The first step in this type of process is acceptance. There is no value in labelling any situation as ‘good’ or ‘bad’. Situations simply are as they are and it’s always best to deal with what is in front of you and totally put aside any notions about how you would like things to be. it could be worse – it’s still nice to go for a run every day on your own even if there is no race next week and no training session with the club. Our sport thrives in solitude too.

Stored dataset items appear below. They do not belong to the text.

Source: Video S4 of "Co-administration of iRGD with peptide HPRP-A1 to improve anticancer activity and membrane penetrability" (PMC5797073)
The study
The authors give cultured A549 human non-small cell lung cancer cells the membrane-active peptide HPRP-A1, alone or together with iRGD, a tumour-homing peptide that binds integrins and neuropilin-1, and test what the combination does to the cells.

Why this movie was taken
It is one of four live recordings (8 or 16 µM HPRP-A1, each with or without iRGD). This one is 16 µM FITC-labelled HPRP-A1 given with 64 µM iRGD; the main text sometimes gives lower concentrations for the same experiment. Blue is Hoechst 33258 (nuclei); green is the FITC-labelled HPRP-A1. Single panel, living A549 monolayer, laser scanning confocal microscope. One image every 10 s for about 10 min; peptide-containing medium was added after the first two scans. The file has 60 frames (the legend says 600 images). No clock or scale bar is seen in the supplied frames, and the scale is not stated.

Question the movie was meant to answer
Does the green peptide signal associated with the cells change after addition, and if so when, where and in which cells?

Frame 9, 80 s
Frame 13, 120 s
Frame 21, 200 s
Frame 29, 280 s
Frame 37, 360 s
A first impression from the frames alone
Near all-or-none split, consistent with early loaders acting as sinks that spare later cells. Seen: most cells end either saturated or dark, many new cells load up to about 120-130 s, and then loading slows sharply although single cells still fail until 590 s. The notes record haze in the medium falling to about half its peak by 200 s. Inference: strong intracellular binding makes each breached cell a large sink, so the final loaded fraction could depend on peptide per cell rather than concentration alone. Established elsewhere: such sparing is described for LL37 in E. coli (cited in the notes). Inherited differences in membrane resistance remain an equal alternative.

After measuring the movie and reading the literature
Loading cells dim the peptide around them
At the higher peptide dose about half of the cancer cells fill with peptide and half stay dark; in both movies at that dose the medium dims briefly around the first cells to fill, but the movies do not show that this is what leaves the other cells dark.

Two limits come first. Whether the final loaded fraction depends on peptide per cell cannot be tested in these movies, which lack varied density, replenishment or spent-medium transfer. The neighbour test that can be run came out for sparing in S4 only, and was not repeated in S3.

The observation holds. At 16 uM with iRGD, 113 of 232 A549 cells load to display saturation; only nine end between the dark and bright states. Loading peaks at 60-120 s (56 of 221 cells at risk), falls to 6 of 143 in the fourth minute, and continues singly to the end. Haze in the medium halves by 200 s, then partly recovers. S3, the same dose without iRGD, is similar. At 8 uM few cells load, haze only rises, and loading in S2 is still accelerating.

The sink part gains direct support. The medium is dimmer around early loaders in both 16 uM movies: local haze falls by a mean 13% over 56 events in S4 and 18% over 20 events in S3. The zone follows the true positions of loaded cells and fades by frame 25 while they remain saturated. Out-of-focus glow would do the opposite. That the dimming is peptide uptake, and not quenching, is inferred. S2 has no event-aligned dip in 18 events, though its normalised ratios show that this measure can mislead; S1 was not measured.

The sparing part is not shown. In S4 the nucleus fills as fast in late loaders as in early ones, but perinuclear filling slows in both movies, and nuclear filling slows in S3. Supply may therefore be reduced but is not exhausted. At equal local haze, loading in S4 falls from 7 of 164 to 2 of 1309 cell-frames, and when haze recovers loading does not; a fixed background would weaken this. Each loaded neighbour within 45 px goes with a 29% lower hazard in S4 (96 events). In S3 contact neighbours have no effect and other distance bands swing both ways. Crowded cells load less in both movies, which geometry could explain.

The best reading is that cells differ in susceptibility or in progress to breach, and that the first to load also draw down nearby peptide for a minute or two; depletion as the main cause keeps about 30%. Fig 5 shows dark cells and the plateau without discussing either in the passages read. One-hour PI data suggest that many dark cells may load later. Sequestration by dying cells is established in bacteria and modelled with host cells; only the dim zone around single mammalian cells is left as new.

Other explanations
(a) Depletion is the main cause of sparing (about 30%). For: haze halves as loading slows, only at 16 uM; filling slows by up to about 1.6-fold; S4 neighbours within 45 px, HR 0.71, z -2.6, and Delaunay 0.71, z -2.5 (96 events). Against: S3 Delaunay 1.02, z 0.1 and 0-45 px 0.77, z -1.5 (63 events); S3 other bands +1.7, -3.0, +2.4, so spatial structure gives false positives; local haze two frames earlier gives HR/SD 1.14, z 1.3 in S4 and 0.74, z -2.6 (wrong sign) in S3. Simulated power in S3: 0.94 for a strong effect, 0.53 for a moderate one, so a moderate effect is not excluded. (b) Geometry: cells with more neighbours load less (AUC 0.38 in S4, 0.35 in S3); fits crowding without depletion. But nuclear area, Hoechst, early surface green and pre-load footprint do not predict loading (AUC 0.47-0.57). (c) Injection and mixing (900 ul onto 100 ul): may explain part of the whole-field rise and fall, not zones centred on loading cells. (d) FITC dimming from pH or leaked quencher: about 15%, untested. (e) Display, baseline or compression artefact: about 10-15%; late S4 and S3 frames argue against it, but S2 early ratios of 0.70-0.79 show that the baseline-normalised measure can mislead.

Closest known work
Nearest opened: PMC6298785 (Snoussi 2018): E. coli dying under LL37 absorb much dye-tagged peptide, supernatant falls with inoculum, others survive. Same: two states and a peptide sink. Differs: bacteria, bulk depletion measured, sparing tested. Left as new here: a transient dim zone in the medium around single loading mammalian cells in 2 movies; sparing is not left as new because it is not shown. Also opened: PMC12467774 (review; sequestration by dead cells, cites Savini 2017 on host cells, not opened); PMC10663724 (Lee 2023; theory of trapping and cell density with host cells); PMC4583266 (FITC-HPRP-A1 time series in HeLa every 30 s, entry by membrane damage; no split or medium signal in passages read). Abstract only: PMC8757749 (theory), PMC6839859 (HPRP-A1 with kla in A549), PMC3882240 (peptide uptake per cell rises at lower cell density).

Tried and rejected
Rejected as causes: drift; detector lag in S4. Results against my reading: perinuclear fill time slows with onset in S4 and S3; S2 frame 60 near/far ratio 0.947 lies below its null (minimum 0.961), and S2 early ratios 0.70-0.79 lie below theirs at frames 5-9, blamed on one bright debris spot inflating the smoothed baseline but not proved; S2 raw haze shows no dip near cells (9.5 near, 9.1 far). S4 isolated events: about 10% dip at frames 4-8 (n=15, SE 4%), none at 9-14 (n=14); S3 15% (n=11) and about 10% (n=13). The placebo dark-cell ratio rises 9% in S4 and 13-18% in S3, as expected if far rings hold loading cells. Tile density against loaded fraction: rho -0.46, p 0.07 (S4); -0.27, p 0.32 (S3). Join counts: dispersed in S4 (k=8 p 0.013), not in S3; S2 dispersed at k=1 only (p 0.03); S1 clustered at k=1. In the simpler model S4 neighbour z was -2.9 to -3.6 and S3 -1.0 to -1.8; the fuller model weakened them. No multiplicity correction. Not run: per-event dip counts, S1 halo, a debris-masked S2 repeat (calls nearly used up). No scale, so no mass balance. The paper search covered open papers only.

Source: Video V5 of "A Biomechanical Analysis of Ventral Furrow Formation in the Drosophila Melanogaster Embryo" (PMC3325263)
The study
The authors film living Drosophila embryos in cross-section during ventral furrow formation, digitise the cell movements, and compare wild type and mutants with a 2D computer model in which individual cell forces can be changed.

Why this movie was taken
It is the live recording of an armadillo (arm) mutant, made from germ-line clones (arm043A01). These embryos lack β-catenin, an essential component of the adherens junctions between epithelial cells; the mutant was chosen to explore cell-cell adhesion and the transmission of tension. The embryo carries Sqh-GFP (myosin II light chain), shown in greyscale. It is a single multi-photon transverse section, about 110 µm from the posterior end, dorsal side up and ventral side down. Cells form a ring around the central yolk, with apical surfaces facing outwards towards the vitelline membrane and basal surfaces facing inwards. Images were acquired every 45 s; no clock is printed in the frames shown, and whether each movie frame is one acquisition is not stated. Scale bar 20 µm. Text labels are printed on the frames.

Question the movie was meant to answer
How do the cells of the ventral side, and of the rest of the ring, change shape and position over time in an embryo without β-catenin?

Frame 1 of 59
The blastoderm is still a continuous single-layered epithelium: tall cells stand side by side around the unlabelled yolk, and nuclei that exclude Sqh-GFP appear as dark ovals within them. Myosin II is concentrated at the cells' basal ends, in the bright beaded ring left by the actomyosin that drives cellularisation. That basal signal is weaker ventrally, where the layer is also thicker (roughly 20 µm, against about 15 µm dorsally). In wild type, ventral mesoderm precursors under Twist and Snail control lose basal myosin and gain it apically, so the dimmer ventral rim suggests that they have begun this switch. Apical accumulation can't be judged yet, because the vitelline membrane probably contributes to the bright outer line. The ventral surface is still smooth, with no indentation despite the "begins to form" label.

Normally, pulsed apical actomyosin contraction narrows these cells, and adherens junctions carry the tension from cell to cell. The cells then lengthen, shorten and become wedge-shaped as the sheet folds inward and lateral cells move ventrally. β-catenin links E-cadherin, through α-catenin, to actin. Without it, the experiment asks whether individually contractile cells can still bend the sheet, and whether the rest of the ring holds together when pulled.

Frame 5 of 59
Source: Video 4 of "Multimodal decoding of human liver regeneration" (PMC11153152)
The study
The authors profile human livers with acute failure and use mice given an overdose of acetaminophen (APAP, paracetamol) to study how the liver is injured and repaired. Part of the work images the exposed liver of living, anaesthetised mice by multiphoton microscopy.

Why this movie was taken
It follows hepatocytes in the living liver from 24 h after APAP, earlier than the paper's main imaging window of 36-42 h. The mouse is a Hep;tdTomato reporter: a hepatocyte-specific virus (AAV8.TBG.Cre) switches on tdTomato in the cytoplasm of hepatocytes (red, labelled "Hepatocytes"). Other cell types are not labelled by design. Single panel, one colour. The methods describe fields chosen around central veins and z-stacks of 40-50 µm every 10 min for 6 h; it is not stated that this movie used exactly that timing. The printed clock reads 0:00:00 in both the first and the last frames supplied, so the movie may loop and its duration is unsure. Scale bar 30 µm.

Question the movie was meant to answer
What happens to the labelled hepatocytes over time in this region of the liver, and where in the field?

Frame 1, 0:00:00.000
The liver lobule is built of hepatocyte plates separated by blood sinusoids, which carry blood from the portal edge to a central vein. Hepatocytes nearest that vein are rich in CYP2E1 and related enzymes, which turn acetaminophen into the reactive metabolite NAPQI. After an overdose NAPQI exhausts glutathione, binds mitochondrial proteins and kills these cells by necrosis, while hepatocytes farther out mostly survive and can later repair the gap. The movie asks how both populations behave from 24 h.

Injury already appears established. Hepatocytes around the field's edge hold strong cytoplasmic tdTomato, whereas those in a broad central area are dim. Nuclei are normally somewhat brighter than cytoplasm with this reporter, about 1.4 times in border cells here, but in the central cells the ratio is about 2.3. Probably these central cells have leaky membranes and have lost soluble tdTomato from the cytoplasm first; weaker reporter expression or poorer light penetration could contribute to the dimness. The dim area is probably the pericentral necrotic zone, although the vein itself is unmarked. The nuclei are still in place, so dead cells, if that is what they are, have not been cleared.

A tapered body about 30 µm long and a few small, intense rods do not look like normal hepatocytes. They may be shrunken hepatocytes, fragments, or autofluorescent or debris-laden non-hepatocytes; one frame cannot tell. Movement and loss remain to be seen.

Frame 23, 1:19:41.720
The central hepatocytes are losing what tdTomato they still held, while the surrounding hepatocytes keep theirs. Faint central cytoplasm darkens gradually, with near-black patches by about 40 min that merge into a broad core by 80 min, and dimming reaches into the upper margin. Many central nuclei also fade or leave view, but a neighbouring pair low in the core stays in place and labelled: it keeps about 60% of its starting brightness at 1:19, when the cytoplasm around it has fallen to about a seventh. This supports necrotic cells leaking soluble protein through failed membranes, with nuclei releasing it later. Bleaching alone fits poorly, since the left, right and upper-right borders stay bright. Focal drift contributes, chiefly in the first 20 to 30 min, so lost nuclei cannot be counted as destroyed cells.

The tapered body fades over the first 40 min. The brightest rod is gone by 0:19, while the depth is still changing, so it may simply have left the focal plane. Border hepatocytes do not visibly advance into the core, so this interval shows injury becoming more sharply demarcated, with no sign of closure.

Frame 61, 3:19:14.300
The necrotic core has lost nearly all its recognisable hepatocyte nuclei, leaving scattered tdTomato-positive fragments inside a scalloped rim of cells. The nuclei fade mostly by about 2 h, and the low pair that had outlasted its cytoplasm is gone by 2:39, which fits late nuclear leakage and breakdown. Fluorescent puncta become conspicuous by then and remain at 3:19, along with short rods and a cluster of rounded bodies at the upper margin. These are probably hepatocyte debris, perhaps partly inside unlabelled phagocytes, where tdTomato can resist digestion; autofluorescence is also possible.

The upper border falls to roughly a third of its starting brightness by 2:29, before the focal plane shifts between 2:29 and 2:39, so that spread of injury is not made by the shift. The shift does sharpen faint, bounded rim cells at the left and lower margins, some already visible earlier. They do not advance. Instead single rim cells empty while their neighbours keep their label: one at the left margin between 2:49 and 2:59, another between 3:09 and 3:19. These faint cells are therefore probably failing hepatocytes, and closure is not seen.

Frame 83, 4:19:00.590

Whatever training plan you are currently in the middle of will have gained you some fitness. You may not be able to employ it right now but you can hang onto it. If your race goal was imminent – such as the upcoming Vienna or Rotterdam Marathons or the Maurice Mullins races – then you should enter what is called a ‘Refresh Period’ for 2-4 weeks first of all.

Refresh!

What is a refresh period? It’s a period of training where you refocus briefly on neglected parts of your physiology. A ‘General Endurance’ refresh is used to rebuild the basic aerobic foundation usually gained through running in zone 1 and to a lesser degree zone 2 or under what scientists call the Aerobic Threshold or First Ventilatory Threshold. During race specific training this system always begins to erode a bit. In the absence of a race – rebuilding this a bit again is a great idea.

You can do other types of refresh if you need it more: a General Refresh focuses on both rebuilding basic endurance but also basic strength ,technique and speed through training such as weight-lifting, easy sprints and strides and form drills.

It’s also possible you were training for an ultra but now have something else in mind. If so your anaerobic capacity has likely suffered a bit and you could decide to do a period with some more intense work to revisit that system ahead of figuring out new goals.

If your race is a bit further way – like my own goal is – I advise that for now you continue as if nothing has occurred. Keep training until you hear for certain that your race is gone. At that time you can move into a refresh period as described above.

Return to basics

Should it become clear that the disruption will last longer than 2-4 weeks then your best bet is to ‘return to base training’ and simply stay in that base training until things normalise and then prepare a new build-up. You can never really do too much base training as long as you understand where your current weaknesses are and what needs attention (modern base training doesn’t just mean lots of slow volume although it’s a start as long as you can handle the volume you pick).

Finally, if you’re worn out by your training and you don’t really care any more whether you lose some of your race fitness, then this is THE IDEAL PERIOD to take a 2-4 weeks mental break from serious running similar to what you would do after a hard race. Think about something else and follow a lose and non-demanding schedule – just enough to keep you healthy and active.

 

So hang tight folks – we can still train and keep ourselves fit so we are ready to resume ‘life as normal’ whether it be in 2 weeks or, as some epidemiologists think, more like 12 weeks or more.